My Parents: Aden and Ruby Wagar
After my grandparents, William Ross and Ellen Wagar, moved from Big Beaver, Saskatchewan, back to Ontario, my parents, Aden and Ruby Wagar, decided to do the same. They settled in Dyment, Ontario, along with them.
Around 1928, Aden and Ruby established a homestead north of the village, across the railway tracks. Their oldest children—Clayton, Richard (Dick), and my sister June—walked to school at what is now the present-day hall, which at that time served as the schoolhouse. The walk was long, approximately a mile and a half to nearly two miles from the homestead.
They often walked with other children from the area, including Len Rustan and his sisters Clara and Agnes, Orvie Henderson, and the Richardson boys, Bert and Einor. My brother Henry was not yet of school age, so he was spared the long walk, especially during deep winter snowfalls. Occasionally, when the snow was especially heavy, the children were able to ride to school by horse and sleigh, which made the journey easier. As they used to say, “the good old days.”
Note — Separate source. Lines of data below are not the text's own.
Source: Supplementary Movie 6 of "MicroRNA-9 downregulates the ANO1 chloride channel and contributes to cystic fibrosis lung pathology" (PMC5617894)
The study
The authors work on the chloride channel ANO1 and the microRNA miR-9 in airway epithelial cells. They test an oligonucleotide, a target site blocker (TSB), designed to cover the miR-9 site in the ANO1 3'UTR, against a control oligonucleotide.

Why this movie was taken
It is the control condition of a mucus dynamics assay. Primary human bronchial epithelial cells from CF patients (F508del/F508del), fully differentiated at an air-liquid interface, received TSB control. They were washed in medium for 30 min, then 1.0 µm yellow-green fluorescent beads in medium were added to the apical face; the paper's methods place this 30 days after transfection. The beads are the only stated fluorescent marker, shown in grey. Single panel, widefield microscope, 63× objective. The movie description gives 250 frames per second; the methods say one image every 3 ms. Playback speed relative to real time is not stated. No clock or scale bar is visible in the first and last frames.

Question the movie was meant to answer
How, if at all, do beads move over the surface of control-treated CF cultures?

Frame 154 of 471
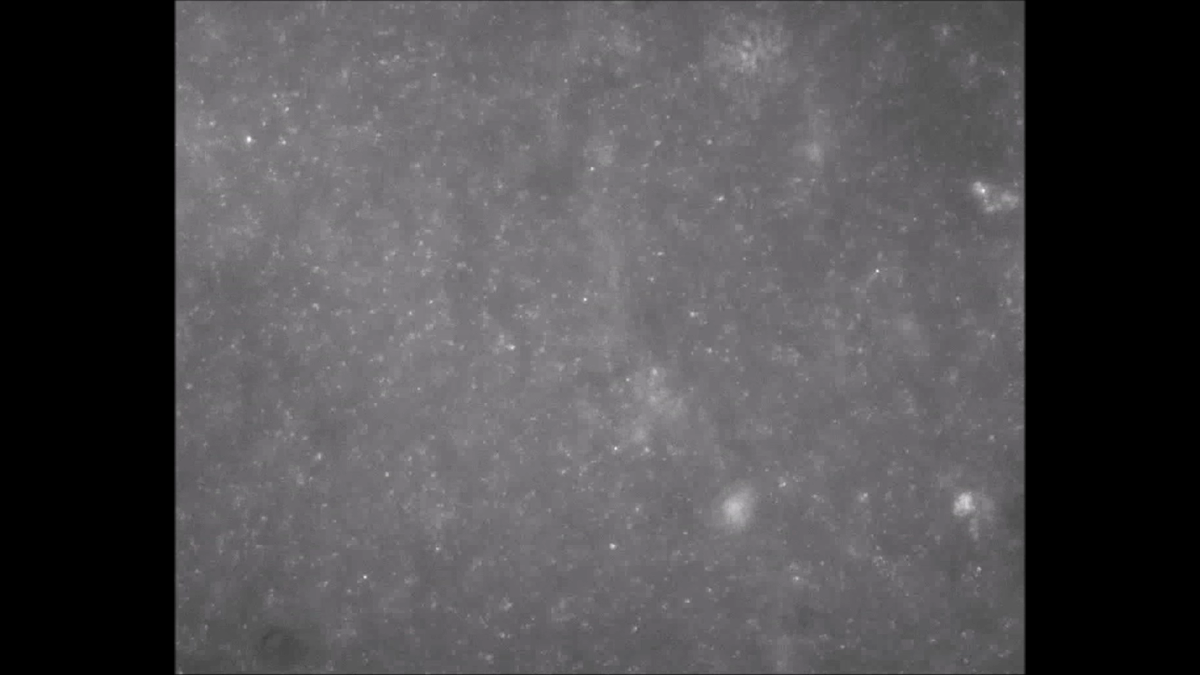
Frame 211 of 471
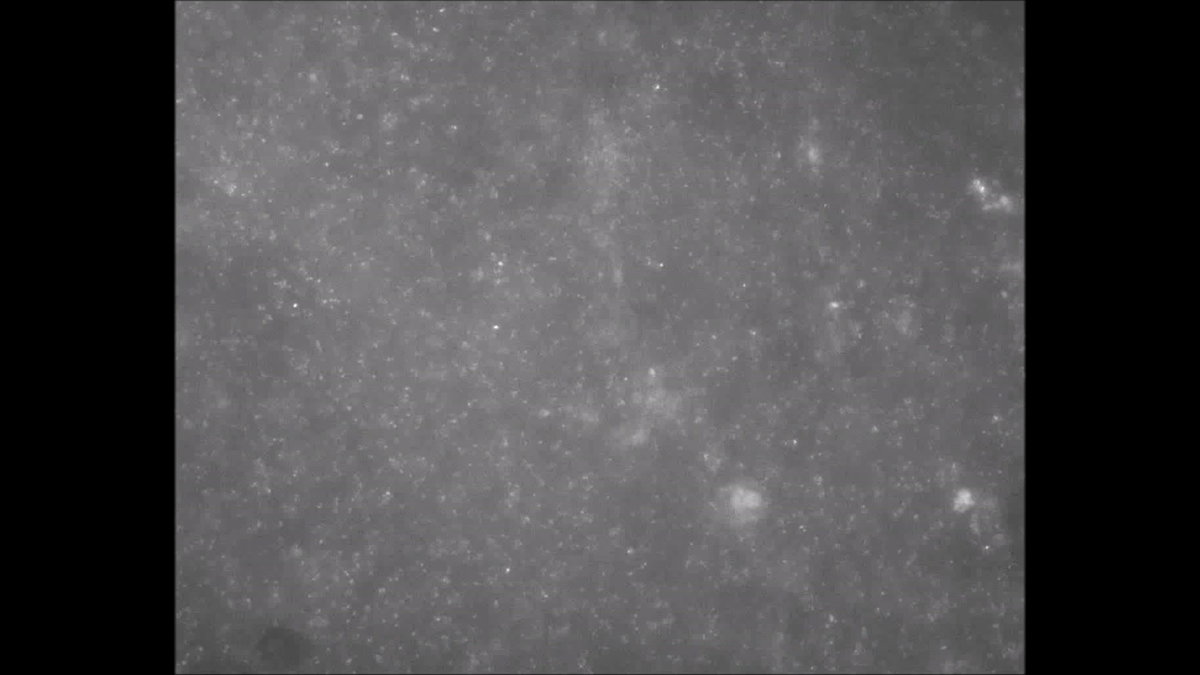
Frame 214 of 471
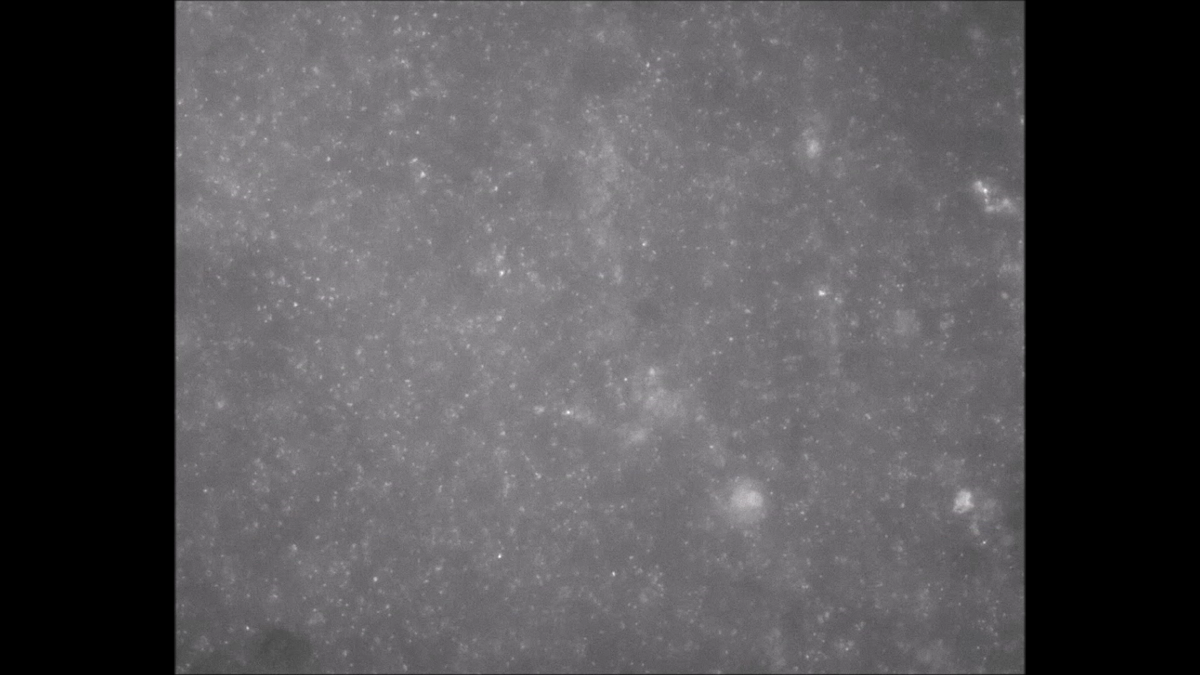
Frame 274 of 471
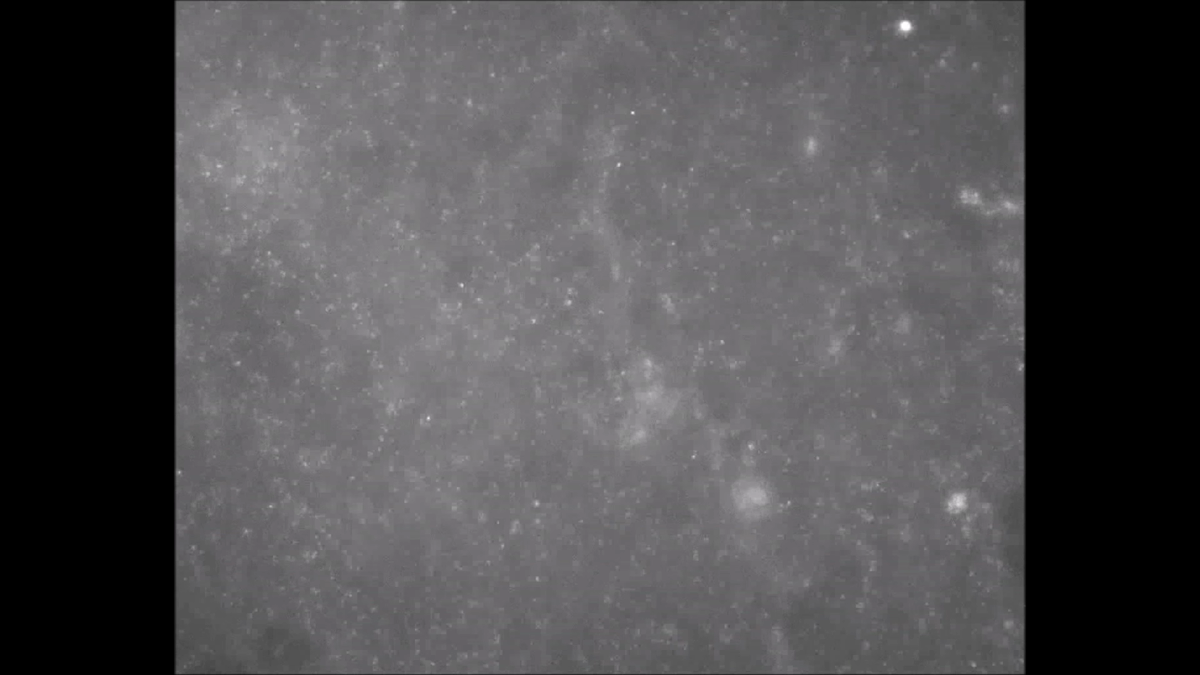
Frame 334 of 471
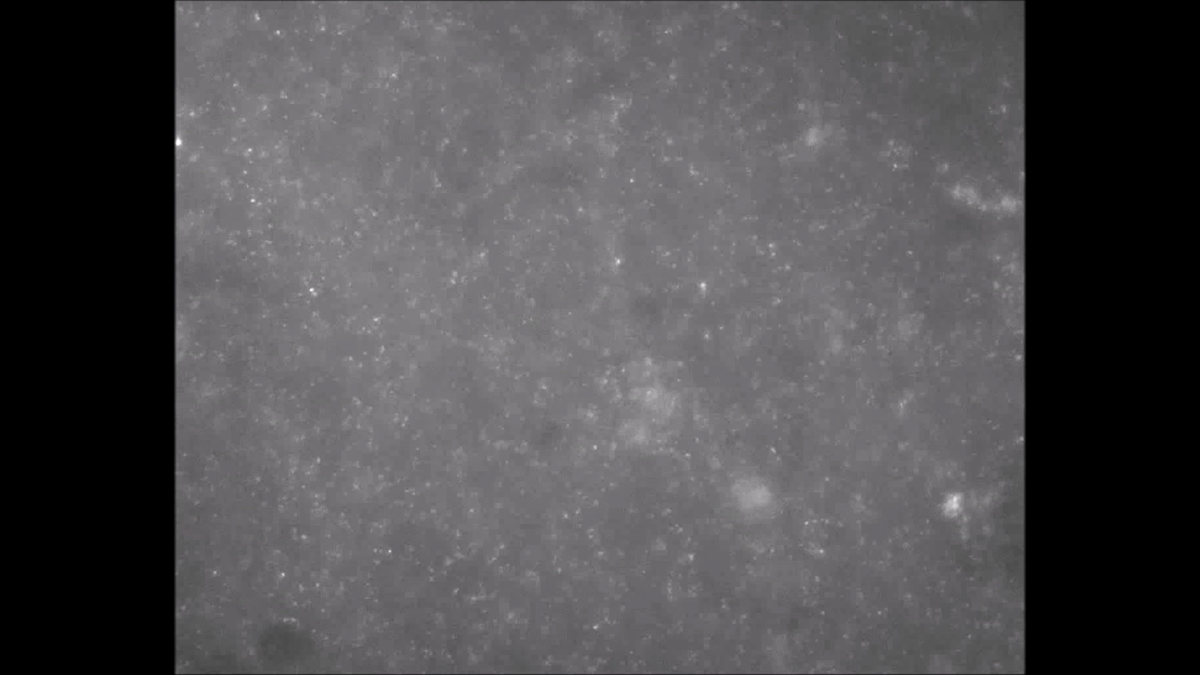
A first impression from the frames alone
Two supposedly anchored bodies creep toward each other, across the stream. Seen: the halted clump and its bright neighbour keep their places until about frame 154-188. After that the clump creeps toward the strand's side and the neighbour creeps inward, each by roughly 3% of the field's width. By eye on the contact sheets, the gap between them narrows by about a fifth. The knot also shifts slightly inward and the strand's inner end creeps inward from about the same time, while the central haze stays put, so this is not stage drift. The motion is mostly perpendicular to the bead stream, so simple drag along the stream does not explain it. Inference: the bodies may be linked by unlabelled elastic mucus that is tightening or being pushed sideways by passing fluid. A converging near-cell current or tissue movement under them could do the same. The notes call these objects held, with only slow creep, and do not say that the creep is opposed.

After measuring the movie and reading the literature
Two stuck clumps drift closer, cause unknown
In one movie of a cystic fibrosis airway culture, two stuck clumps on either side of a bead stream end up about a fifth closer together by creeping across the current, but they make their main moves at different times and nothing in the movie shows whether they are connected.

No test available in this movie can decide the cause: the mucus is unlabelled and nothing is cut. A lagged timing test also came out partly against my reading.

Seen, in one pair in one movie: a bright clump that arrived about frame 45 and a neighbour to its right close from 231 px to 181 px between frames 154 and 465, 22%. The clump goes about 30 px right and the neighbour 20 px left, and template matching agrees. Three other spots end within about 2 px, so this is not stage drift.

The first reader was right that the motion is mostly across the stream. Clump and neighbour creep 60 and 72 degrees from the mean local bead flow, whereas 9 of 9 other landmarks that creep at least 5 px stay within 45 degrees of it (four lie on one streak). This pair also closes most of 91 landmark pairs, although 45 of the 91 close to some degree, and it was picked because it closes.

The common onset is not supported. The clump was still sliding up the picture until about frame 154. Its main move is a step at frames 182-206, while it turns and becomes two-lobed. The neighbour moves only 1 px across that step, less than its usual 3 px, and makes its own largest step near frame 256. Same-time velocities are weakly related (p 0.09 or more). If a delay is allowed, the neighbour follows by 19-20 distinct frames with r 0.45-0.80 and p 0.01-0.02. That rests on one step in each body and a lag chosen afterwards, so I count it as weak evidence for a delayed link. A hinge fit also gives different onsets from the step test.

My best guess, about 60%, is that each body slips on its own attachments under ciliary flow. The neighbour's left flank is brushed by a lane running up and left, but beads north of it run slightly right, and the clump's rightward creep has no matching bead current. A slack link (15%) or a shove from the right on the neighbour (12%) remain open; the strand tip steps inward near the same time.

In Movie 7, 4 of 36 pairs close, by 2 px at most. That is one movie per condition, so no treatment claim follows.

The source paper plots only bead tracks and speeds. Elastic strands that pull held material, and adhesion that turns flow sideways, are known. What is left is a single unexplained closing pair.

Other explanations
1. Mucus link between the two bodies (about 15%). For: opposed cross-stream motion, strongest closing pair of 91, delayed neighbour step (r 0.45-0.80 at 19-20 distinct frames). Against: no response at the clump's own step, weak same-time correlation, no visible strand, and beads cross the gap (I did not measure whether they are deflected). A taut link is counted against; a slack or viscous one is not excluded.

2. Shove from the right by unlabelled material (about 12%). For: neighbour and strand tip have their largest inward steps close together, frames 256 and 250; a dark patch at the right edge darkens after about frame 220. Against: the feature at (1005,235) shows no lasting leftward shift, and the patch's intensity fluctuates. It would not move the clump rightward.

3. Converging near-cell current under both bodies (about 6%). For: small inward components in some windows beside the bodies. Against: mean local flow is nearly straight up at the clump (0.8, -7.8). Flow below the bead plane is unseen.

4. Clump shift is only a defocus or shape change (about 4% as whole cause). For: fading and two lobes. Against: neighbour moves as a stable template (NCC at least 0.91) and gives about 20 of the 50 px.

5. Stage or tissue drift or scale change (under 3%). Against: three spots end within about 2 px; median pair-gap change +1.2 px.

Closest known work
Nearest: PMC9060506 (passages read): microdisks in CF pig airways recoil abruptly, attributed to elastic mucus strands that TCEP breaks. Same: held material in CF airways moving other than forward. Differs: backward, centimetre-scale recoil in vivo. Left as new: one pair of held bodies closing across the stream on a human CF culture, without a demonstrated link.

PMC10661087 (passages read): model in which temporary goblet-cell adhesion slows bundles and turns them across the flow. Same: attachment turns drag sideways. Differs: long strands, simulation.

PMC13345036 (passages read): large particles on pig trachea stay static until captured by strands. Differs: no closing pairs.

PMC8620232 (passages read): mucus threads collect beads and gather into assemblies. Same: threads gather. Differs: moving threads on pig trachea.

PMC5799192 (passages read): local flows and swirls of 1 µm beads on washed human bronchial cultures. Differs: held debris pairs not described in the passages read.

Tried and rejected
Rejected: stage drift and scale change; repeated frames (removed); threshold-dependent centroid; drag along the mean stream as the full cause for either body. My own earlier claim that the pair is not unusual was withdrawn: it is the most closing of 91, and both bodies are off the flow direction. Correction: pair-gap changes in a check are printed as percent but are px. Not rejected: a delayed link. The match method finds the clump's sudden step, so it can detect such moves, but weak landmarks had match scores near 0.7.

The family lived in Dyment until 1937, when they moved to Dryden in search of better opportunities. Two more children were born there: Marjorie in 1937 and Betty-Lynn in 1945.
Tragically, my brother Richard (“Dick”) was killed in a workplace accident in 1943 while doing construction work on the Dempster–Alaska Highway, which was being built during the war. He was buried in Dryden.
When my grandfather William Ross Wagar passed away in 1953, the family decided that he should also be buried in Dryden, near Richard, even though he had donated the land that later became the Dyment cemetery.